[TASK TO COMPLETE] Among the entries below, extract exactly the lines that run from the one with "The authors develop" through the one with "Why this movie was taken", both ends included.

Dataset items
=-=-=

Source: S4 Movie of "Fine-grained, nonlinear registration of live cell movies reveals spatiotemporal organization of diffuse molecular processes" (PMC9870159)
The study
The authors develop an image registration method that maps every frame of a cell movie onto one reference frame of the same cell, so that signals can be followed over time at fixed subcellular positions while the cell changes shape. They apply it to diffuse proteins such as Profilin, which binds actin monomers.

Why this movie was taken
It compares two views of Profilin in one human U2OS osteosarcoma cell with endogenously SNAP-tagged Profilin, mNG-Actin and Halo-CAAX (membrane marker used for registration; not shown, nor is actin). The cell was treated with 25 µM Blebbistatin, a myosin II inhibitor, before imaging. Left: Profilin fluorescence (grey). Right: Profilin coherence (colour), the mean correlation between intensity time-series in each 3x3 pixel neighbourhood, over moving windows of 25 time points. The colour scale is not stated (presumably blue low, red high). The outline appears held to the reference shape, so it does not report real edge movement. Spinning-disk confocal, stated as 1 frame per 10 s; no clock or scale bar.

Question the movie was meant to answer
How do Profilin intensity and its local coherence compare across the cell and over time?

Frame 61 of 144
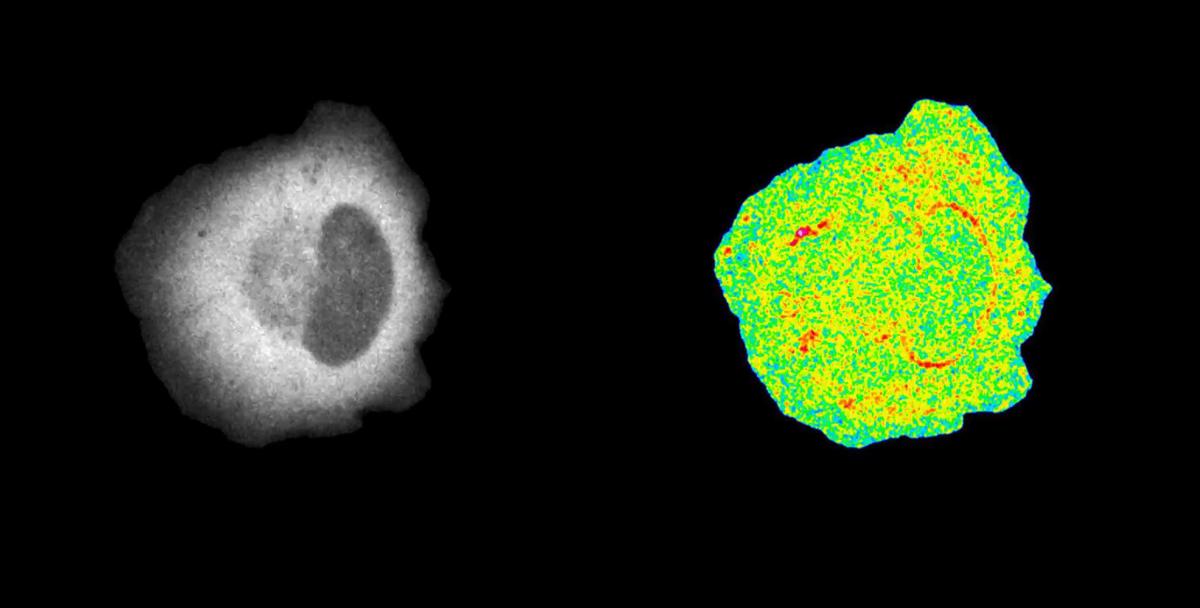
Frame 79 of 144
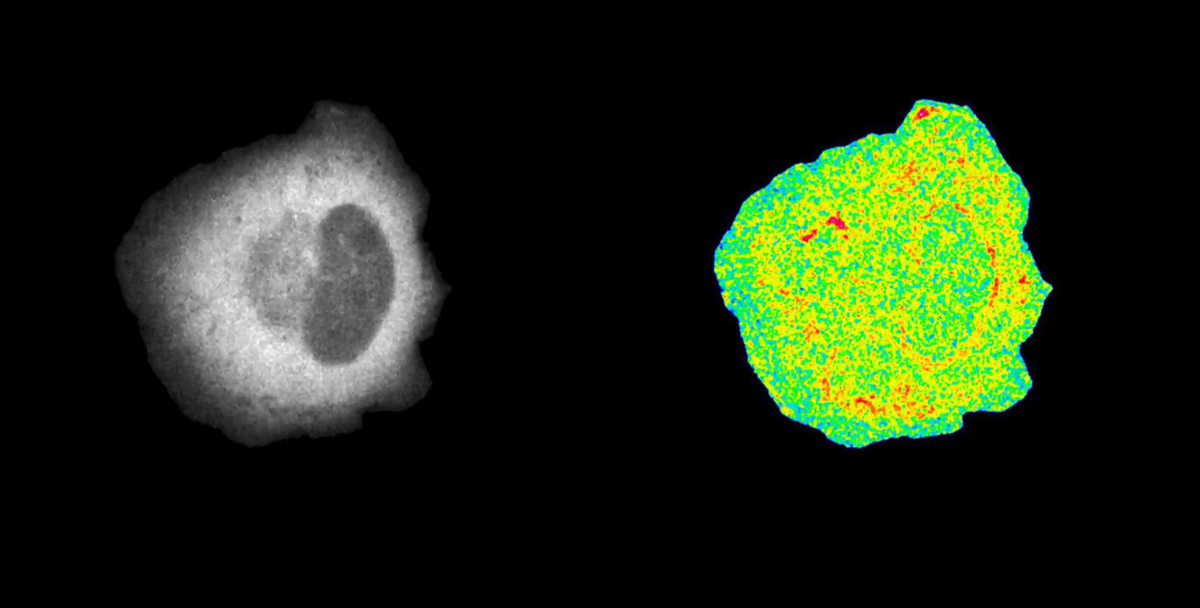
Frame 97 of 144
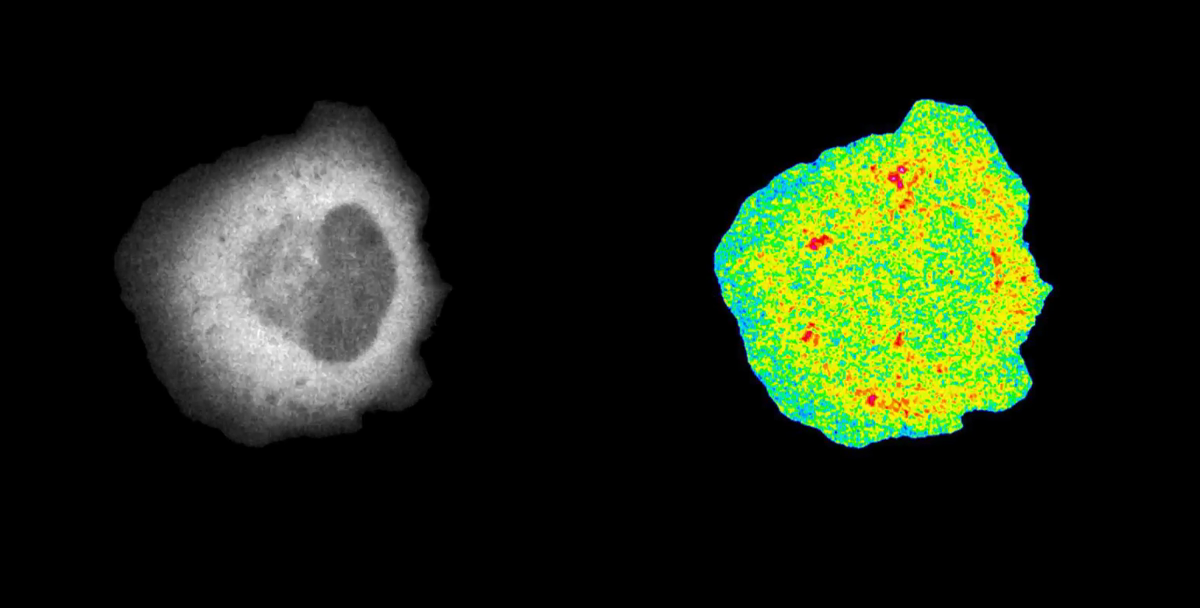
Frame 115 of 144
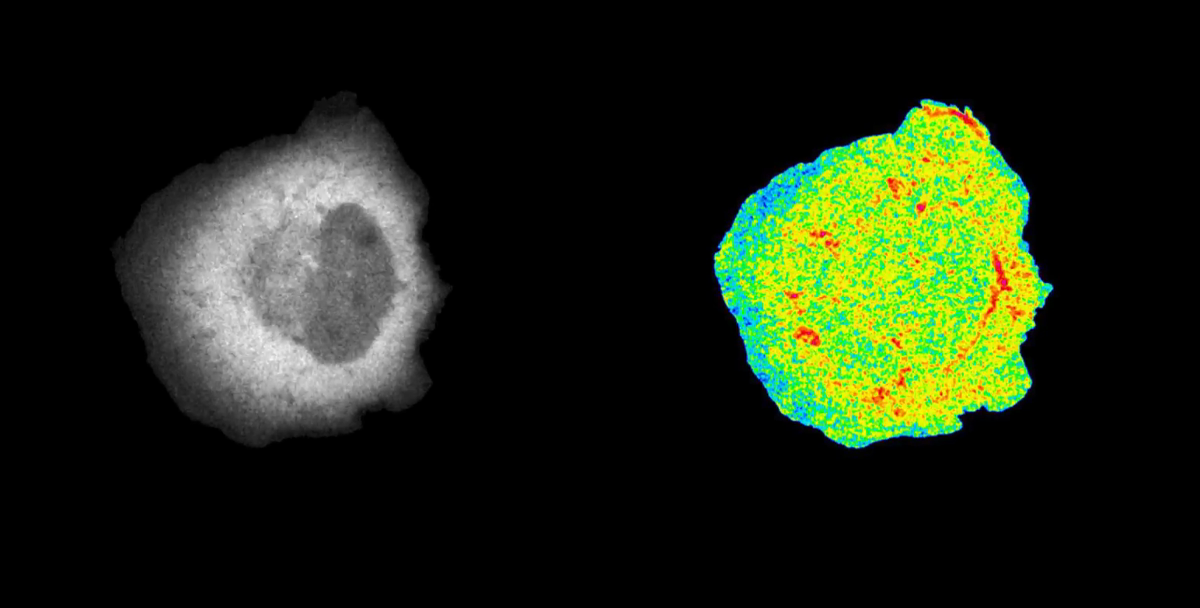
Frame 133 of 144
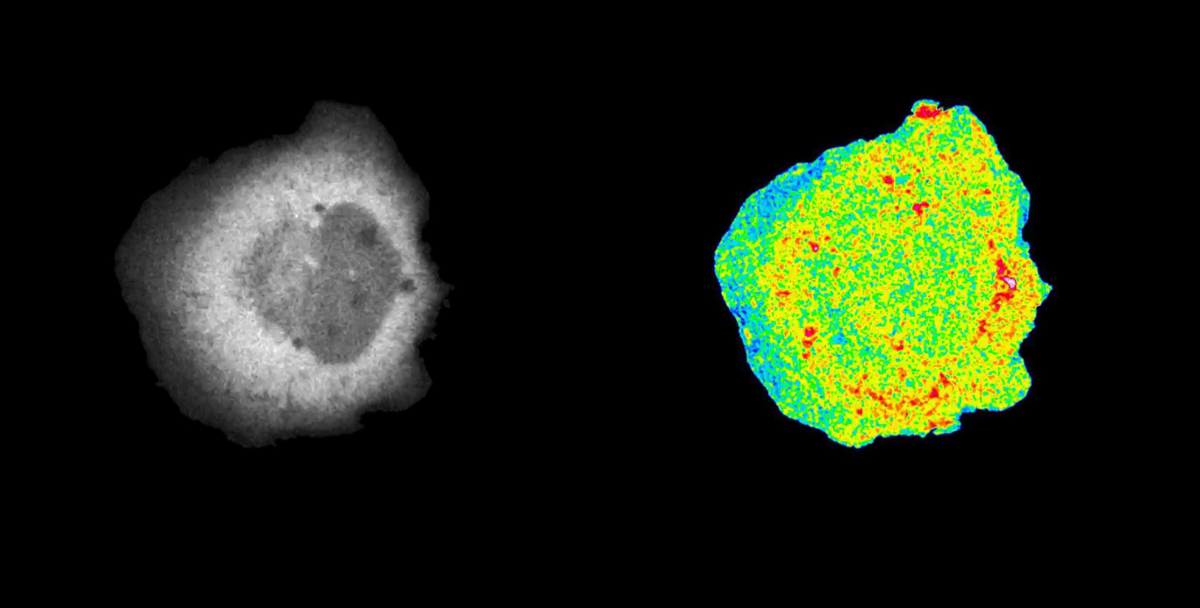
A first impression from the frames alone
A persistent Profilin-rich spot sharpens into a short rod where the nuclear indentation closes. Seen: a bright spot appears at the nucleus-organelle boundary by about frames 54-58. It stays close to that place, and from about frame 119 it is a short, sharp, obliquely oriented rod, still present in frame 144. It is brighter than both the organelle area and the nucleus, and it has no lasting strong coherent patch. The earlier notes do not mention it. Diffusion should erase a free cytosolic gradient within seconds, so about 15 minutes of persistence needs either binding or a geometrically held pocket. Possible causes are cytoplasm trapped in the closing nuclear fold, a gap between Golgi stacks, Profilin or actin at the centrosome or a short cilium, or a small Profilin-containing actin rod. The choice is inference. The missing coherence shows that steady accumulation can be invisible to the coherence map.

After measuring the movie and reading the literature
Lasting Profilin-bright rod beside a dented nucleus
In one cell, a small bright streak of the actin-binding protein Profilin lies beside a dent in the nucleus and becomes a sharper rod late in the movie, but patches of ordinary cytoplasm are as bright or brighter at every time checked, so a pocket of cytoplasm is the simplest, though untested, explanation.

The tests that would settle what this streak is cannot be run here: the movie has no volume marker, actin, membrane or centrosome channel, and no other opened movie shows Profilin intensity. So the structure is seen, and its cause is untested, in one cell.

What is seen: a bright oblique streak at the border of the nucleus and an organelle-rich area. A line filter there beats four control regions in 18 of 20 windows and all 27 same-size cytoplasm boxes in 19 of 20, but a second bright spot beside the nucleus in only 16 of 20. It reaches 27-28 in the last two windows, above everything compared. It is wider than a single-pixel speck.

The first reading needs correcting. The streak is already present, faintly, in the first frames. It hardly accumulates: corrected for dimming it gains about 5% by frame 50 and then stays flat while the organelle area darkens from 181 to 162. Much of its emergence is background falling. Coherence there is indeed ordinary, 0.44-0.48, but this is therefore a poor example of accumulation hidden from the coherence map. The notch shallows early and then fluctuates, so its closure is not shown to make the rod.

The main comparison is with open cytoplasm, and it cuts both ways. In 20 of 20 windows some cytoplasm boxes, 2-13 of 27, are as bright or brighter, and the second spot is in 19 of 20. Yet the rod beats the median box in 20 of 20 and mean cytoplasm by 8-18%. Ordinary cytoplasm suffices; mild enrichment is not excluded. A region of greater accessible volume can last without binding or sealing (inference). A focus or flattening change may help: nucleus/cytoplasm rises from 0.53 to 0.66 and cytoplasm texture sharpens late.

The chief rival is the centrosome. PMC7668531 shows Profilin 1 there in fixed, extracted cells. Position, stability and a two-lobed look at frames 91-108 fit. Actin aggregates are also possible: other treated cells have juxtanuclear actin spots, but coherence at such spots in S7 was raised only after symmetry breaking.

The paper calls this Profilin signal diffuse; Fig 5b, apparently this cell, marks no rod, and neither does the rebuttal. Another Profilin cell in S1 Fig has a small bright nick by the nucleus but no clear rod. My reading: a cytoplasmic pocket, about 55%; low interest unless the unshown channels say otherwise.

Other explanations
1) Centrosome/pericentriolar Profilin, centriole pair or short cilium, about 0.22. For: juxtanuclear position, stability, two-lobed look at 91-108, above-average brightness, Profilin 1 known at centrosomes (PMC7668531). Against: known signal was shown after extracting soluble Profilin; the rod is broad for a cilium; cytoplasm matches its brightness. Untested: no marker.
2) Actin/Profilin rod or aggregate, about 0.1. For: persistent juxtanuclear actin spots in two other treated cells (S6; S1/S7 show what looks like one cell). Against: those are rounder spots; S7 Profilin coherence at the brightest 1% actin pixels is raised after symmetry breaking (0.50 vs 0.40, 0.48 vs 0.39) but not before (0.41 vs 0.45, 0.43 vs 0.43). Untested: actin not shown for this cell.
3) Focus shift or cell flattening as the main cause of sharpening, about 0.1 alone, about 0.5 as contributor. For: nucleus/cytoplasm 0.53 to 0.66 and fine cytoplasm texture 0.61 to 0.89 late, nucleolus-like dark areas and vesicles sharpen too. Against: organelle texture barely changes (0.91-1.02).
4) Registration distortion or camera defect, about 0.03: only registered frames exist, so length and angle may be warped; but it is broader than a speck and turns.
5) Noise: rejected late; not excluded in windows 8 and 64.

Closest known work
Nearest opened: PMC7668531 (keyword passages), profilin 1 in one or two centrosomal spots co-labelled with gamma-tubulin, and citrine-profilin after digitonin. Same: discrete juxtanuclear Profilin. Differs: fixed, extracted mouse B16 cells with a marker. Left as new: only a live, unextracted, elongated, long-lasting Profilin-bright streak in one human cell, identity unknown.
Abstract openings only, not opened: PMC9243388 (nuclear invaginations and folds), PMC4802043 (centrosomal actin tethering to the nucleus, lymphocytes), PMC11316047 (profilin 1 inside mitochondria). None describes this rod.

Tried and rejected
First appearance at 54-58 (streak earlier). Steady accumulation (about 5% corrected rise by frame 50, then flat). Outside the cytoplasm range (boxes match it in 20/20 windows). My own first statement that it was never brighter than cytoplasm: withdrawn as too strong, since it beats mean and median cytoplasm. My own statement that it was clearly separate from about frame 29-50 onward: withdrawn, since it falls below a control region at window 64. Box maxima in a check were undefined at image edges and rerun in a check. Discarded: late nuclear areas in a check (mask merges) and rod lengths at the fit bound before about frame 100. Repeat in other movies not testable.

=-=-=

[EXPECTED ANSWER]
The authors develop an image registration method that maps every frame of a cell movie onto one reference frame of the same cell, so that signals can be followed over time at fixed subcellular positions while the cell changes shape. They apply it to diffuse proteins such as Profilin, which binds actin monomers.

Why this movie was taken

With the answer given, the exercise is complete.